▶ [What you are asked to do] Leaving out every picture, quote the data below exactly as it appears.

(Items from a data source)
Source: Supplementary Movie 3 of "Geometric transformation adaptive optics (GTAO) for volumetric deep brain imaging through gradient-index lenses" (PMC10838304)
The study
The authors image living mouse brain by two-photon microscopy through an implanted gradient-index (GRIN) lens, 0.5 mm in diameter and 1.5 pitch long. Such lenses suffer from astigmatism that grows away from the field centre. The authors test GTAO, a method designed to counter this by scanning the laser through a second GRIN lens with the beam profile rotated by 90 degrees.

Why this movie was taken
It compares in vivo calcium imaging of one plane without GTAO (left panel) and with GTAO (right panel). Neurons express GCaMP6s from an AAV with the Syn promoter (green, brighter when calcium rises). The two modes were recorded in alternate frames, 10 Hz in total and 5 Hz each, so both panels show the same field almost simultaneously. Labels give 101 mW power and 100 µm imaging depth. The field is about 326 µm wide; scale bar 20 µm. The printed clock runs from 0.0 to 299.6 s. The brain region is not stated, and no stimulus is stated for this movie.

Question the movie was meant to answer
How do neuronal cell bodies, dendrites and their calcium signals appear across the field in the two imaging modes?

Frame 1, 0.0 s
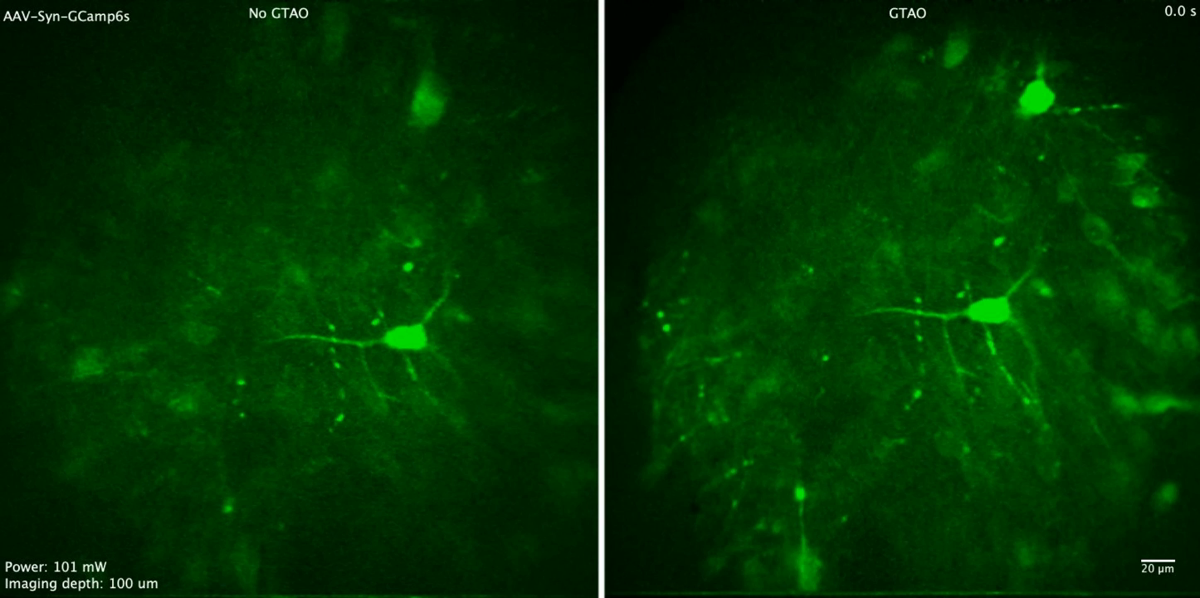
These are neurons in a living mouse brain, each reporting its own calcium through GCaMP6s, which fluoresces more when calcium binds its calmodulin domain. In neurons generally, spikes open voltage-gated calcium channels in the soma and dendrites, and synaptic input can add local calcium. Pumps then clear it, but GCaMP6s dims over about a second or more, so bursts of spikes merge into one slow transient. The recording asks which cells and processes can be followed this way across the field.

At the start, two neurons stand out against dim neighbours. The central one has a uniformly bright soma and several dendrites, one of them branching; beaded processes nearby could be varicose axons or thin dendrites. Both could be active, or simply have high expression or resting calcium; one frame cannot separate these. A fainter neuron to their side shows a darker centre, as expected when GCaMP6s stays out of the nucleus, and is probably healthy and quiet. The diffuse haze is probably neuropil plus out-of-focus cells.

The central neuron looks similar in both modes, whereas the upper neuron's beaded process and many peripheral puncta resolve clearly only with GTAO. Because the modes are nearly simultaneous, that difference is optical rather than a change in calcium.

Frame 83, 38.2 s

▶ [Response box]
Source: Supplementary Movie 3 of "Geometric transformation adaptive optics (GTAO) for volumetric deep brain imaging through gradient-index lenses" (PMC10838304)
The study
The authors image living mouse brain by two-photon microscopy through an implanted gradient-index (GRIN) lens, 0.5 mm in diameter and 1.5 pitch long. Such lenses suffer from astigmatism that grows away from the field centre. The authors test GTAO, a method designed to counter this by scanning the laser through a second GRIN lens with the beam profile rotated by 90 degrees.

Why this movie was taken
It compares in vivo calcium imaging of one plane without GTAO (left panel) and with GTAO (right panel). Neurons express GCaMP6s from an AAV with the Syn promoter (green, brighter when calcium rises). The two modes were recorded in alternate frames, 10 Hz in total and 5 Hz each, so both panels show the same field almost simultaneously. Labels give 101 mW power and 100 µm imaging depth. The field is about 326 µm wide; scale bar 20 µm. The printed clock runs from 0.0 to 299.6 s. The brain region is not stated, and no stimulus is stated for this movie.

Question the movie was meant to answer
How do neuronal cell bodies, dendrites and their calcium signals appear across the field in the two imaging modes?

Frame 1, 0.0 s
These are neurons in a living mouse brain, each reporting its own calcium through GCaMP6s, which fluoresces more when calcium binds its calmodulin domain. In neurons generally, spikes open voltage-gated calcium channels in the soma and dendrites, and synaptic input can add local calcium. Pumps then clear it, but GCaMP6s dims over about a second or more, so bursts of spikes merge into one slow transient. The recording asks which cells and processes can be followed this way across the field.

At the start, two neurons stand out against dim neighbours. The central one has a uniformly bright soma and several dendrites, one of them branching; beaded processes nearby could be varicose axons or thin dendrites. Both could be active, or simply have high expression or resting calcium; one frame cannot separate these. A fainter neuron to their side shows a darker centre, as expected when GCaMP6s stays out of the nucleus, and is probably healthy and quiet. The diffuse haze is probably neuropil plus out-of-focus cells.

The central neuron looks similar in both modes, whereas the upper neuron's beaded process and many peripheral puncta resolve clearly only with GTAO. Because the modes are nearly simultaneous, that difference is optical rather than a change in calcium.

Frame 83, 38.2 s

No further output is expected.